悲惨な戦争が終わり、ようやく日本がこれから復興への希望を見出だした矢先に現れたゴジラをハイテクではなくローテクで迎え撃つ姿に心打たれた。
昭和の戦後ドラマとしての見応えも充分あって、サバイバーズ・ギルトに苛まれる神木隆之介の熱演も胸に刺さる。
ミリタリーファンにはたまらないディテールで、やはり山崎監督の過去作『永遠の0』や『アルキメデスの大戦』のよかったところがしっかり活かされている。
追記
私事だが、明日引っ越しをする。いまの部屋は6年3ヶ月暮らした私の大切な映画基地だったが、解体し、映画グッズやフィギュア、パンフレット、Blu-rayコレクションはすべて箱に詰めた。

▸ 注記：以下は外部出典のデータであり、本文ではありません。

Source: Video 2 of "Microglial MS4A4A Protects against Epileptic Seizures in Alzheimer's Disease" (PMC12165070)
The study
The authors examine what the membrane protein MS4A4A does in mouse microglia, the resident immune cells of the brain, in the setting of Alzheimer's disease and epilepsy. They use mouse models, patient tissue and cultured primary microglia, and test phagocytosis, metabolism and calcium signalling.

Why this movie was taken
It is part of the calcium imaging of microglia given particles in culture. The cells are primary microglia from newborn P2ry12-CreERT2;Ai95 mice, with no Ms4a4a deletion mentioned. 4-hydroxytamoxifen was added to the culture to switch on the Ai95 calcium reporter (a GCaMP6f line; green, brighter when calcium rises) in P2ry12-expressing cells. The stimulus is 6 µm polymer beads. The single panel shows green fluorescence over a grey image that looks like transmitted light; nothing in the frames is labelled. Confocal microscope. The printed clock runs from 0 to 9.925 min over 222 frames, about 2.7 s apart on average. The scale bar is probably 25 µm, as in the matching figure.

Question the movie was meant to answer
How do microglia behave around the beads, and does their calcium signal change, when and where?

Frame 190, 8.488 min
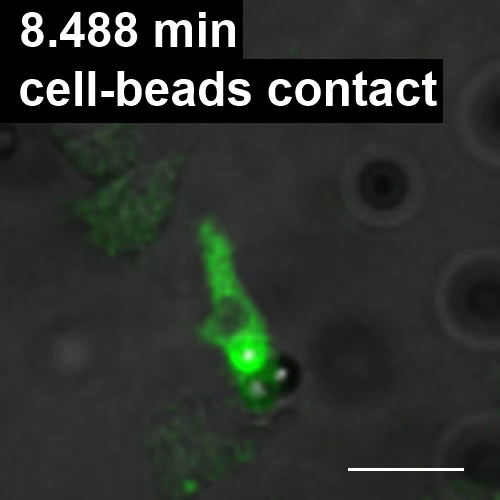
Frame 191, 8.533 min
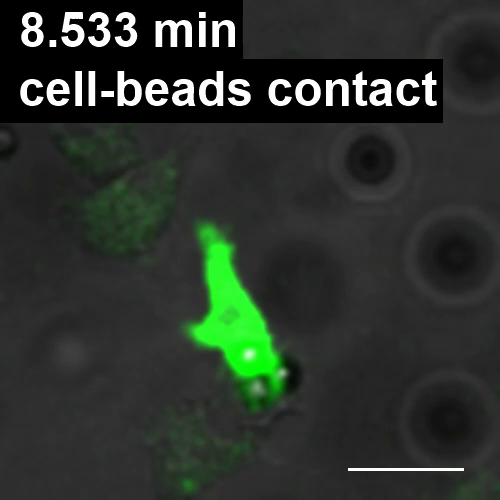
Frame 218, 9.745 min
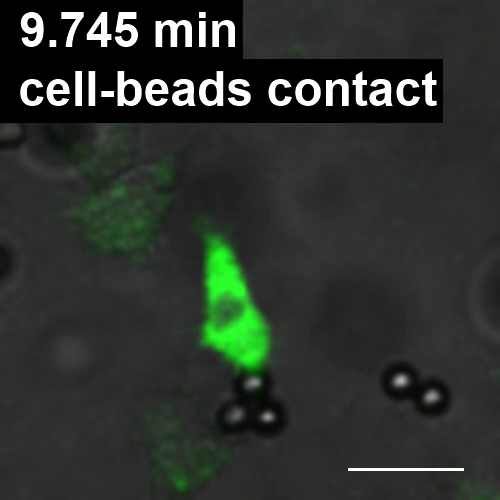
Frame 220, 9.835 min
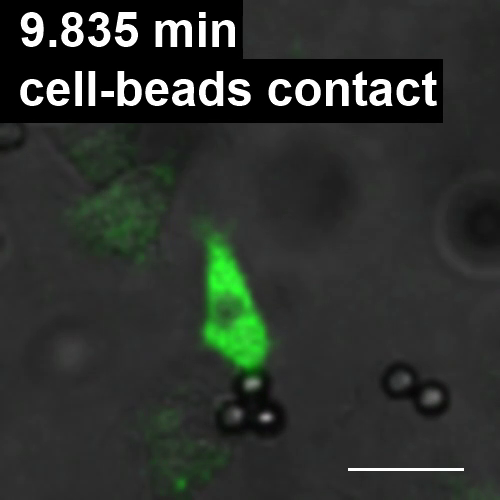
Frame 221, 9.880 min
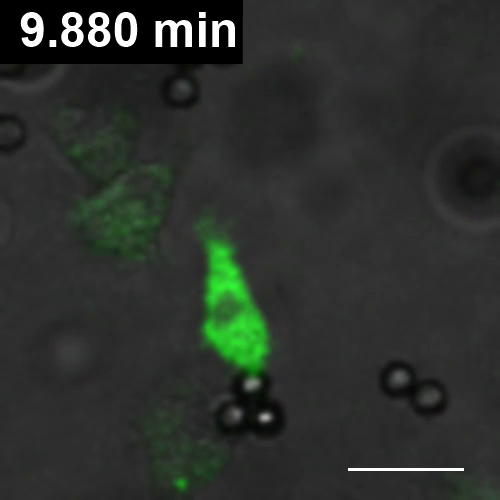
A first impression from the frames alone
The microglia loses the bead during the calcium plateau instead of completing uptake. After minutes of pulling and partial covering, the bead slides out along the body axis between about frames 203 and 215, while GCaMP6f is saturated or just starting to fall. The bead's dark outline, lost while cytoplasm lay around it, returns. Calcium is often thought to assist phagocytosis, so release after a large rise is notable. Myosin II contraction closing or squeezing an open cup is one guess; drag from the two linked beads or passive slippage are others.

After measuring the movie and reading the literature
Microglia lets a bead go during calcium surge
In the one encounter filmed, a cultured mouse microglia pulled a cluster of three beads inward for about four minutes, then had a large whole-cell calcium rise, drew back its thin covering, and within about a minute the half-covered bead slid out by one bead width instead of being swallowed.

This is one encounter, and cause cannot be tested in it. What is seen is nevertheless clear: a microglia that had pulled in a bead loses it during a calcium plateau.

The cell touches a cluster of three joined 6 µm beads at 4.2 min and draws it inward with pauses. The nearest bead comes about 26 px closer to the nucleus along the body axis, though progress had stalled by about frame 162. At frames 190-191 the reporter jumps through the whole cell; 66-80% of bright pixels are then clipped, so its height cannot be read. A thin sleeve over the two outer beads lights up, either newly extended or previously too dim to see. It is then lost: green on one outer bead falls from 84 to 6 by frame 203, on the other from 91 to 2 by frame 208. The held bead turns outward at about frame 194 and slides about 6 µm, one bead diameter, fastest between 203 and 215. A fixed dust spot stays still, so this is not drift. The bead ends at the cell tip, perhaps still touching it.

One clue from the first reader fails. The bead's dark rim never disappeared in transmitted light; green only covered it. Nothing shows that the bead was ever enclosed.

Three measurements speak against a simple 'calcium releases the bead' story. At frames 131-137 the bead slipped 10 px with no calcium rise and was regained. The cell was already shrinking before the rise, so the 14-22% loss of area afterwards is weak evidence for contraction. And a ruffle of a dim neighbour reached the outermost bead at about frames 180-192; the cluster later came to rest against that cell. The neighbour may have helped.

I still favour retraction of an open, unclosable cup (about 45%), because sleeve loss and reversal follow the rise closely. Myosin II marks such retracting cups in Dictyostelium holding two-lobed yeast, the nearest known case; macrophages can also release squeezed targets. In macrophages, calcium helps close cups around similar beads. New here is only the timing in a microglia, once.

The paper's Fig. 5A shows this cell with the bead outside in its last panel, while the caption says 'touching and engulfing'; the passages read do not discuss release. Its Fig. 4 reports about 12% of normal microglia with one bead after 2 h and about 1% with two, so failure with a cluster is unsurprising. None of the five other movies can test the event. Many encounters aligned on calcium onset, with single beads and isolated cells, would decide it.

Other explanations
1) The neighbour pulls the beads away, about 22%. FOR: a ruffle of the dim lower cell reaches the outermost bead at about 180-192; the cluster later turns by 35-40 degrees and comes to rest on that cell's margin. AGAINST: about 30 s of contact with no outward motion; the ruffle looks reduced by 195-200. Untested: no force or membrane marker. It could act together with release.
2) Stalled uptake and passive slippage that coincides with calcium, about 23%. FOR: the calcium-free slip at 131-137 and the stall from about 162. AGAINST: the later slip is larger, sustained and accompanied by sleeve loss.
3) Flow drag, about 5%. AGAINST: most tracked floating beads went left and up while the cluster went down; tracks are few and noisy.
4) Drift or display artefact, about 2%: dust spot steady, bead tracked in transmitted light.
5) Expulsion from a sealed phagosome, about 3%: sealing is nowhere shown and cannot be excluded without a membrane label.

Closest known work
Nearest: PMC3022777 (opened, passages). Dictyostelium meeting two-lobed budded yeast stalls, retracts the cup and releases the particle, with myosin II on the retracting cup. Same: joined target, stall, retraction, release. Left as new: microglia, rigid beads, and timing within a calcium plateau, in one event.
PMC8585483 (opened, passages): macrophages suddenly release squeezed soft particles ('popping', about 24% on 1.4 kPa, about 1% on 6.5 kPa), and two cells may share a target. Differs: elastic recoil of soft targets, no calcium.
PMC10313764 (opened, passages): calcium helps macrophages close cups round 6-8 µm polystyrene beads. Differs: uptake is aided, not lost.
PMC3994969 (abstract only): calcium's role in phagocytosis is controversial.
PMC10399989 (abstract only): local calcium and contractility at cups.
Eight searches in all found no report of bead loss timed to a calcium plateau in microglia.

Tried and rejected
Lost and regained dark outline as evidence of enclosure: rejected. Drift: rejected with a dust-spot test that recovers a known shift, after a first drift test failed. Dimming as the sole cause of sleeve loss: unlikely. Clear calcium-triggered shrinkage: weakened, since area fell before the rise too. Popping by recoil: unlikely with a rigid bead and a minute-long slide. Calcium rise in the neighbour: its mean green stays about 10-14. Automatic bead-to-neighbour distance: not used, the main cell's sleeve entered the mask. Other movies as controls: none suitable.

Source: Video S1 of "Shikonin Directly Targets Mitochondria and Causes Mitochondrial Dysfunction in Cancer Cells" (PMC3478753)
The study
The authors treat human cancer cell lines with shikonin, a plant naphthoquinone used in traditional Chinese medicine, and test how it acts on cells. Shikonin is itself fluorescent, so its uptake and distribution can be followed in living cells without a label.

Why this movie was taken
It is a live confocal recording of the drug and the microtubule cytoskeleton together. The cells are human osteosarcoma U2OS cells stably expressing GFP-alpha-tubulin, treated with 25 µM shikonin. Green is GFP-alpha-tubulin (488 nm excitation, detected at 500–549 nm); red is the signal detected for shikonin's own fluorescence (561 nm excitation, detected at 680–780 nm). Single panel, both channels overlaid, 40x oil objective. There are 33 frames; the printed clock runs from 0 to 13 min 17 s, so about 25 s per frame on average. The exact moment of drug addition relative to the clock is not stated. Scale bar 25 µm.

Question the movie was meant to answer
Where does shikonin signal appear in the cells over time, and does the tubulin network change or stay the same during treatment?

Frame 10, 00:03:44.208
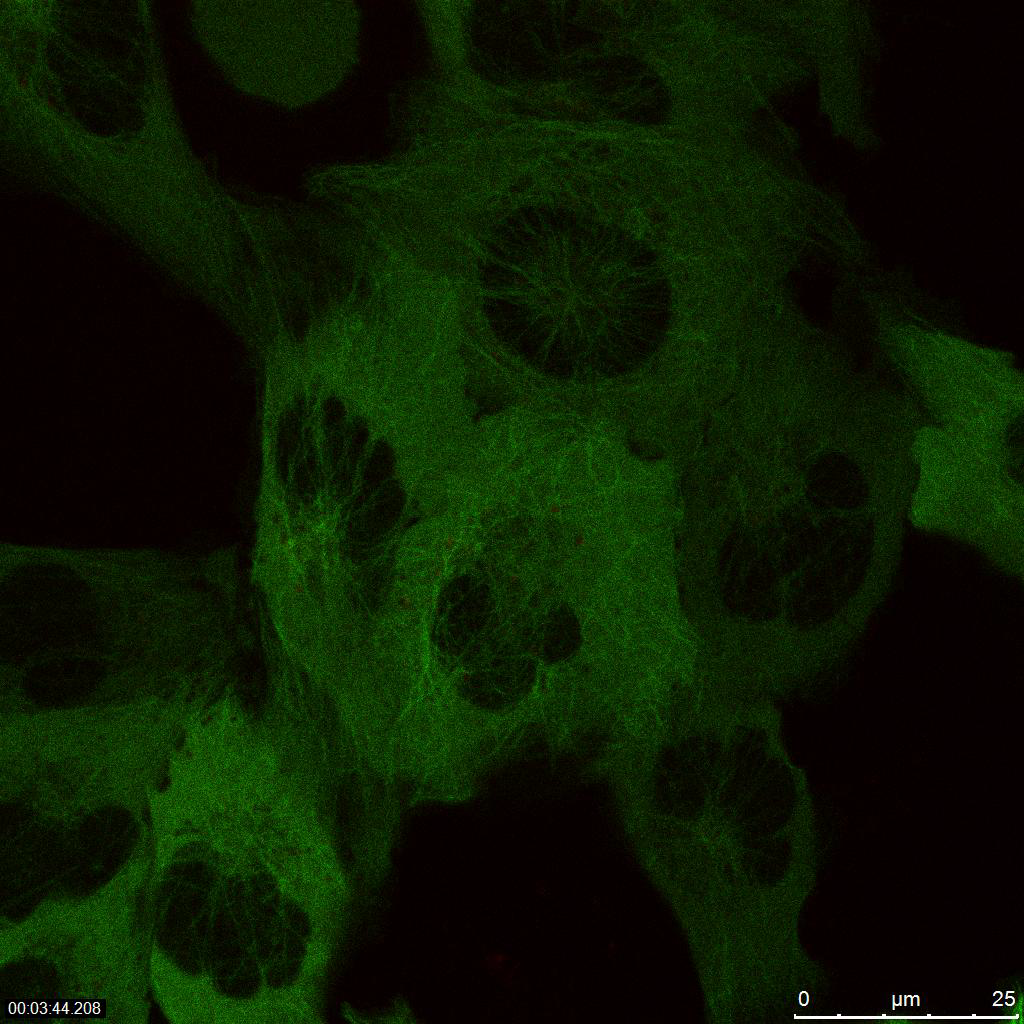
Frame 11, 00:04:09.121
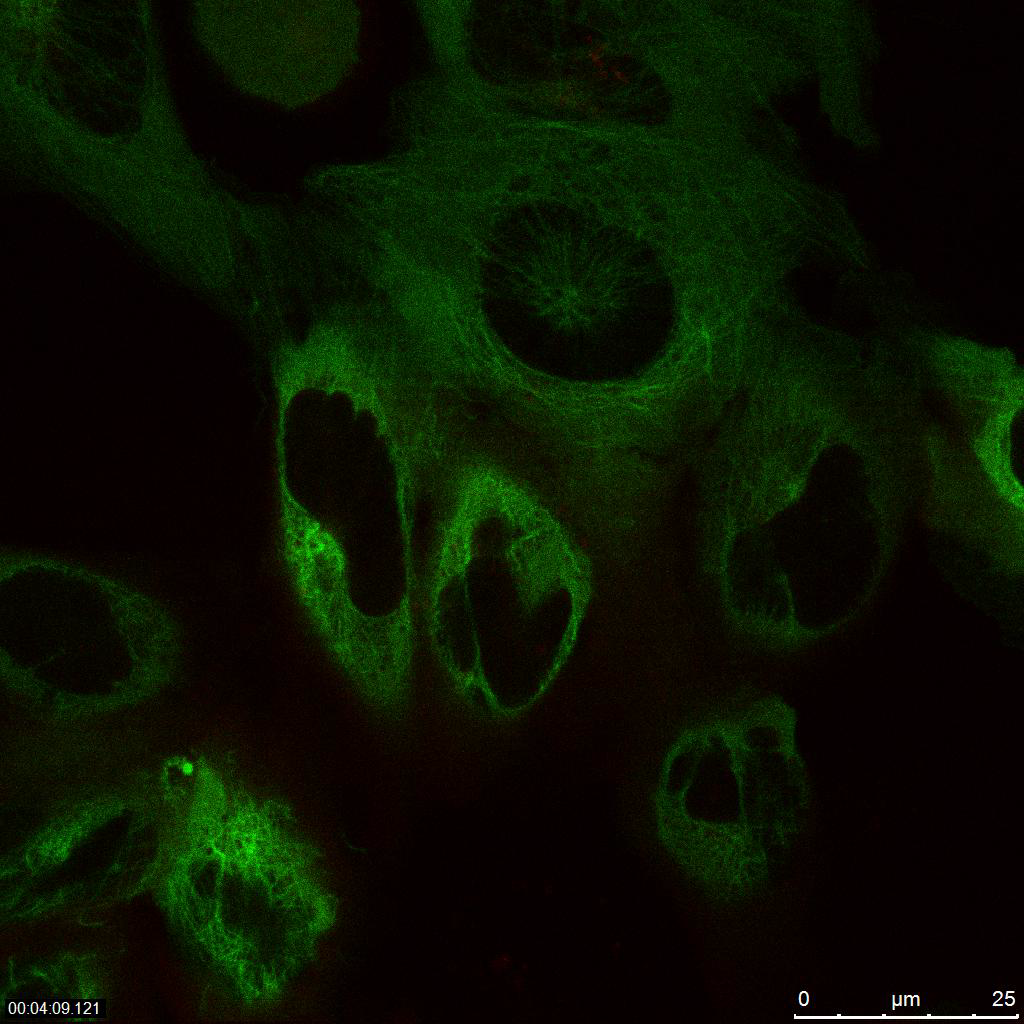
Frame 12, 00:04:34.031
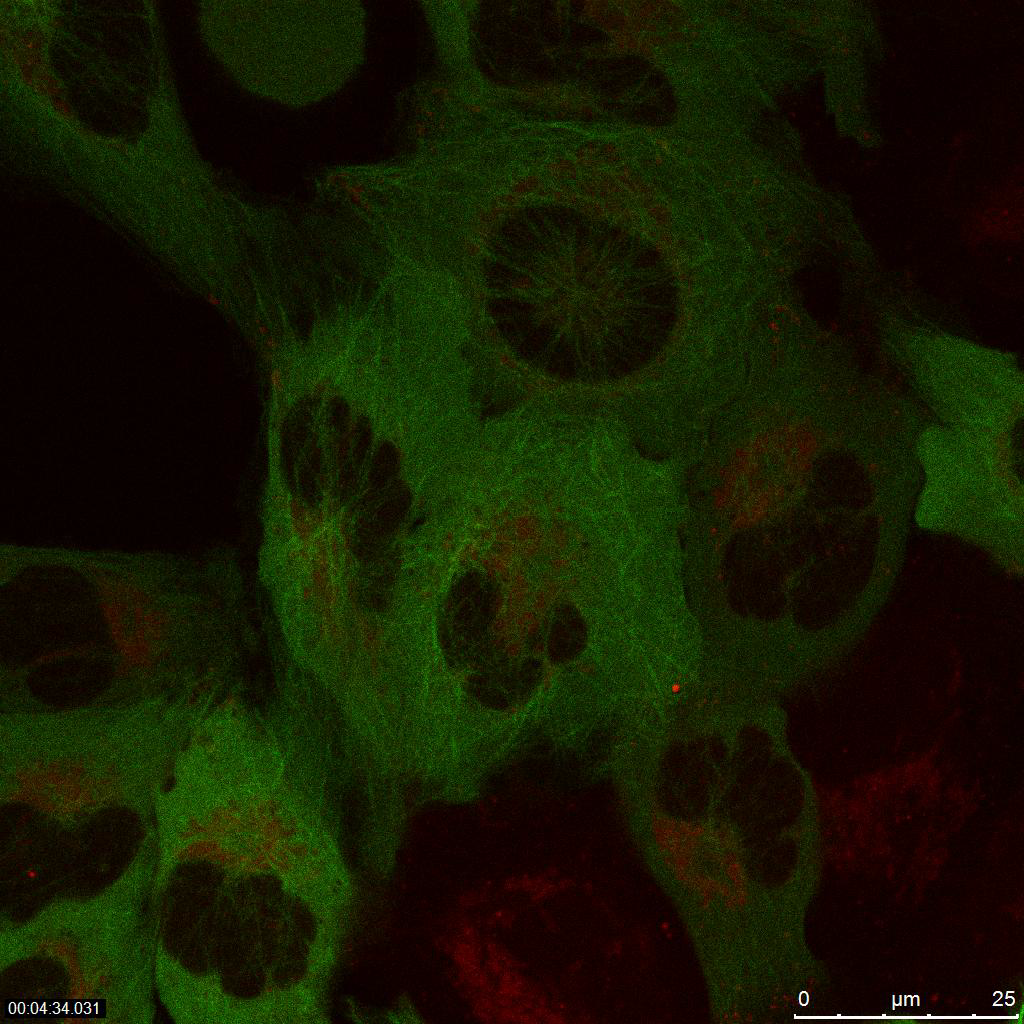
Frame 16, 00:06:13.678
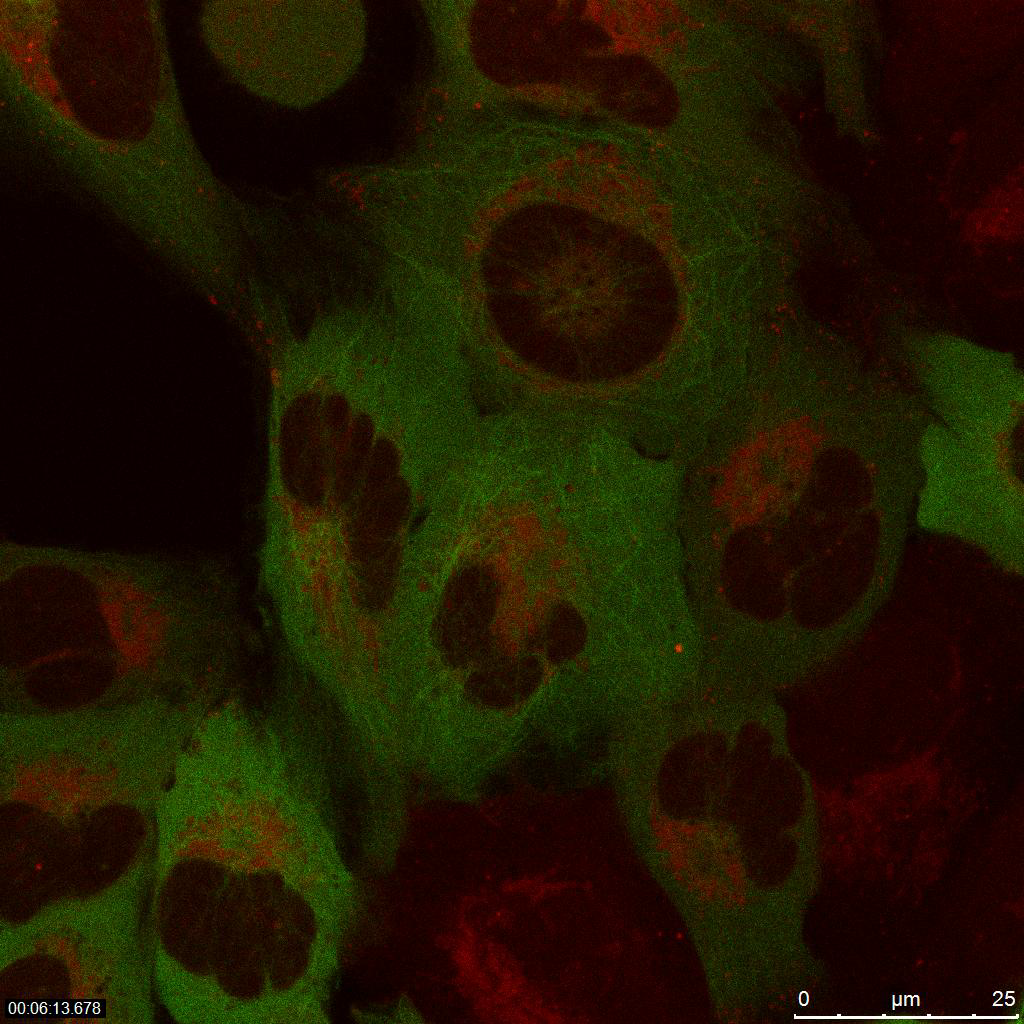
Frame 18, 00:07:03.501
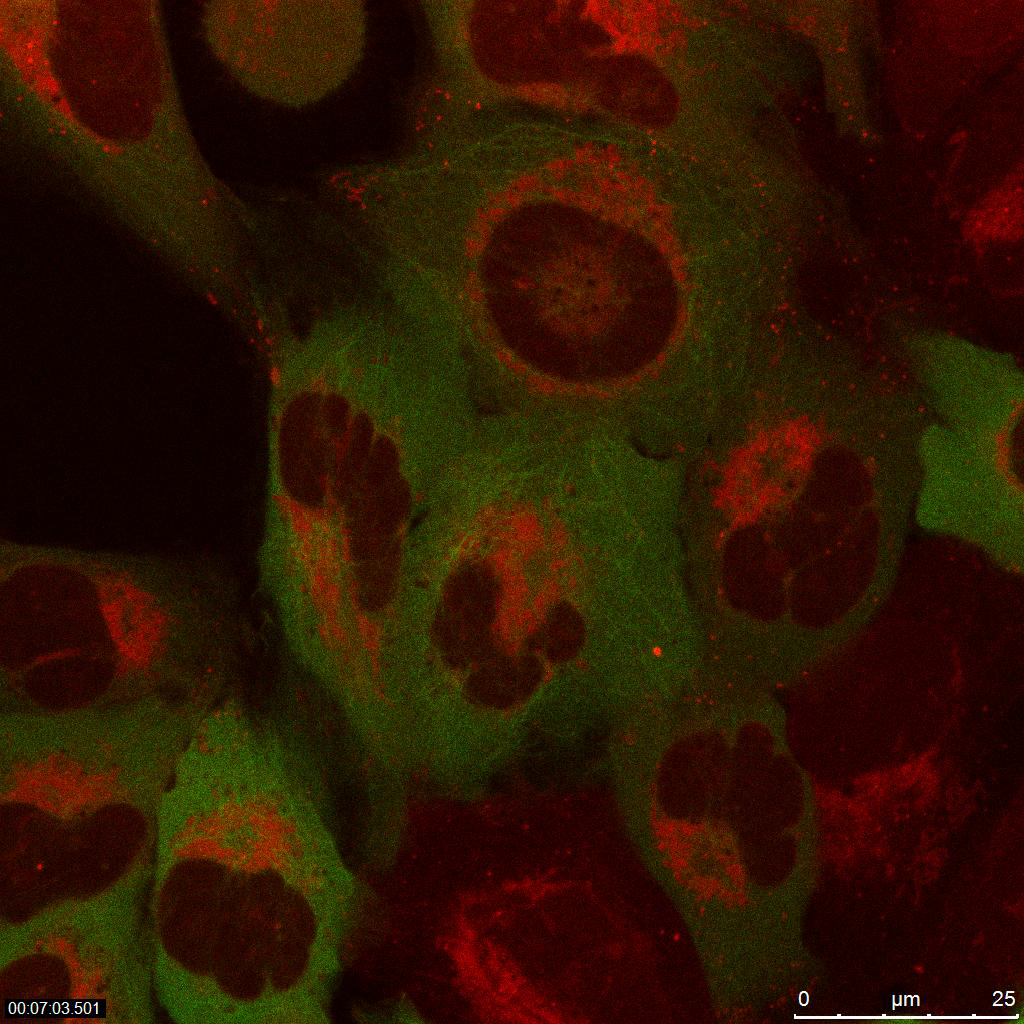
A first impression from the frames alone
Individual filaments may freeze in place before they disappear. Frames: before drug, filaments change course from scan to scan. After first drug entry, a hooked filament group in the central lamella seems to keep nearly the same shape and place over several scans (clearest at about 4:58-6:13), before the lamella turns to haze. Established: interphase microtubules normally grow or shrink by micrometres in 25 s. Inference: loss of dynamics may precede loss of polymer, which would agree with the disappearance of GFP-EB3 comets in the companion recording. This is a visual impression from small, noisy frames.

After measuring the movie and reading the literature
Drug slows microtubule remodelling before the filaments fade
In one movie, in 9 of 9 cells measured, the microtubule pattern changed more slowly from scan to scan in the two minutes after the drug shikonin arrived than before it (slowed, not frozen), while most filaments were still visible; no untreated-addition control exists.

What is missing comes first. There is no vehicle-addition movie, so the drug is not proven to be the cause, and 25 s sampling cannot show filament tips. Two tests went against the first reader: adjacent-scan correlation did not rise (lamella about 0.53 before and after), and the hooked filament was already in place in frames 7-10, before drug signal appears at frame 12. The hook holds its shape through frames 12-16 and fades by frame 19, but it is probably just a long-lived filament.

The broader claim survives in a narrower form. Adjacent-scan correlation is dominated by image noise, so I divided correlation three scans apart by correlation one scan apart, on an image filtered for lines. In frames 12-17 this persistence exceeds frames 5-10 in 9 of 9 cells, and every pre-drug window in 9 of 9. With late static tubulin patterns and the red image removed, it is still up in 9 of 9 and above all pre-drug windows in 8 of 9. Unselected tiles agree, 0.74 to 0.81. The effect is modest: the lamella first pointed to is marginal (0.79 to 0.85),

この部屋で観た映画はフィルマークスを始めた頃の2019年より以前のものも含めると1000本を越える。
そして本作『ゴジラ-1.0』がこの部屋で観る最後の映画となった。
新生活が楽しみな反面、やはり不安は募る。住み慣れた街を離れる一抹の寂しさが胸を締め付けるが、映画に囲まれたこの部屋で暮らした日々は私にとって本当にかけがえのない時間であり、最高に楽しかった。